O país vive um momento crítico. Caíram as máscaras. Caiu a ficha até para quem não queria enxergar o circo de horrores que foi montado em Brasília.

Ficou feio não se posicionar. O pessoal do setor tem cadeira cativa em cima do muro porque morre de pavor de perder a clientela. Dá para entender, mas não dá para aliviar a barra dessa gente. Nas circunstâncias presentes, a omissão é –pardon my French– coisa de cagão, de bunda-mole.

Restaurantes e bares são mais do que pontos de venda de comida. Eles funcionam, acima de tudo, como centros de acolhimento e de convivência. A cadeira não escolhe a bunda que vai se sentar nela.
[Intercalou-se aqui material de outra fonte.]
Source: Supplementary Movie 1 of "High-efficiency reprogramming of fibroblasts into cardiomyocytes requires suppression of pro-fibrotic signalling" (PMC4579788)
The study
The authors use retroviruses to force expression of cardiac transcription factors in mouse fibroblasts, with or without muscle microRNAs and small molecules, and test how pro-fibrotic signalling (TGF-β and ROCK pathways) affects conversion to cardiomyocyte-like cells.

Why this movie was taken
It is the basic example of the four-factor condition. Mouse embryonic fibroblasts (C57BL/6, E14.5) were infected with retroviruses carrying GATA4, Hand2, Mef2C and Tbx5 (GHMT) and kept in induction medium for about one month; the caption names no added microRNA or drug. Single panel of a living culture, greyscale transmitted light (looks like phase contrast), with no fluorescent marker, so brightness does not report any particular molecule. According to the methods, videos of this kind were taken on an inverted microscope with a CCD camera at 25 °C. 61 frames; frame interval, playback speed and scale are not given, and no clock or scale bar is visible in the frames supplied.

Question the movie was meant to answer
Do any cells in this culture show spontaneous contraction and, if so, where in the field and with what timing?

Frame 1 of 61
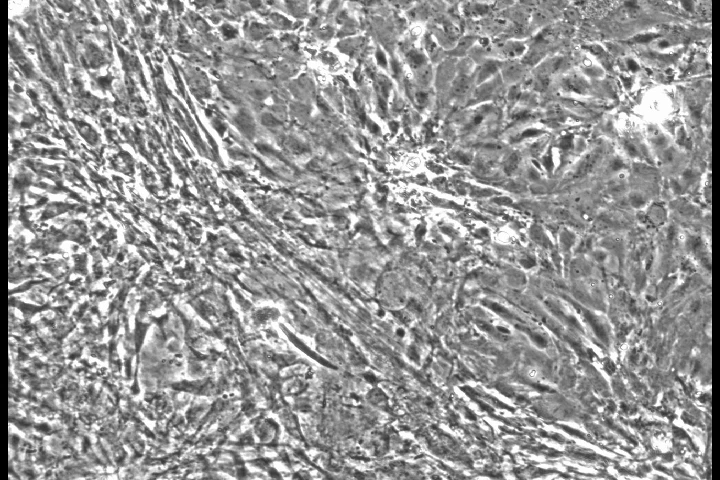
Mouse embryonic fibroblasts have spent about a month under forced GATA4, Hand2, Mef2C and Tbx5, factors that together activate heart-muscle genes and help silence fibroblast ones. A cell that converts far enough builds sarcomeres and calcium-handling machinery. It can then fire on its own, each calcium rise letting myosin pull on actin until calcium is pumped away and the cell relaxes. In other work conversion is inefficient, and TGF-β and ROCK signalling favours a myofibroblast state of stress fibres and matrix, which probably opposes it. The movie asks whether any cells here beat, where and when.

The culture is now confluent and uneven. Spindle-shaped cells lie in long parallel bundles running diagonally across the field, the arrangement crowded fibroblasts adopt, while flatter, polygonal cells pack the sheet on the other side. Between them, cells converge on a few dense, phase-bright foci, probably piled-up or rounded cells, some perhaps dying. A large rounded, flat cell or patch lies just below the central focus.

None of these shapes identifies a cardiomyocyte: sarcomeres are not resolved, and one frame cannot show beating. The evidence to look for is quick, reversible, repeated shortening, with neighbours possibly tugged passively. At 25 °C, any beating should be slower than at body temperature.

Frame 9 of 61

Recebe ateus, macumbeiros, maconheiros, pinguços, artistas, poetas, palhaços, políticos e até dentistas.

A cozinha acolhe imigrantes, ex-detentos, HIV-positivos, transgêneros, desajustados em geral. Cozinhar é uma atividade colaborativa, cooperativa, altruísta. Só não escrevo aqui a palavra “social” para evitar ser apedrejado pelos valentões da internet. Ops, escapou.

A gastronomia não pode compactuar com a intolerância. Não pode fazer vista grossa e ouvidos moucos para a escalada da barbárie. Não pode fingir que a cruzada anticivilizatória não tem nada a ver com ela.

Mas será mesmo que tem a ver? Porra, se tem!

O rodo das trevas só não arrastou ainda a gastronomia por uma razão: a irrelevância. Grande parte da população não compreende a alimentação como cultura –distorção que iniciativas como o Fartura buscam mitigar.

Os trevosos do poder estão entre aqueles que entendem a comida apenas como necessidade fisiológica. Entre aqueles que acham absurdo um colunista de cozinha escrever sobre política.

Quando eles perceberem que estão errados, vão virar a artilharia contra nós. Ou pior: quando não houver mais ninguém para ser detonado no campo cultural, chegará a nossa vez.

Mesmo que nossa vez nunca chegue, assistir de camarote a invasão visigoda configura poltronice.

Não dá mais para a gastronomia passar pano para gente de mentalidade medieval. Não interessa se o cara é um chef famosinho da TV. Não interessa se o cara faz o melhor sushi da galáxia.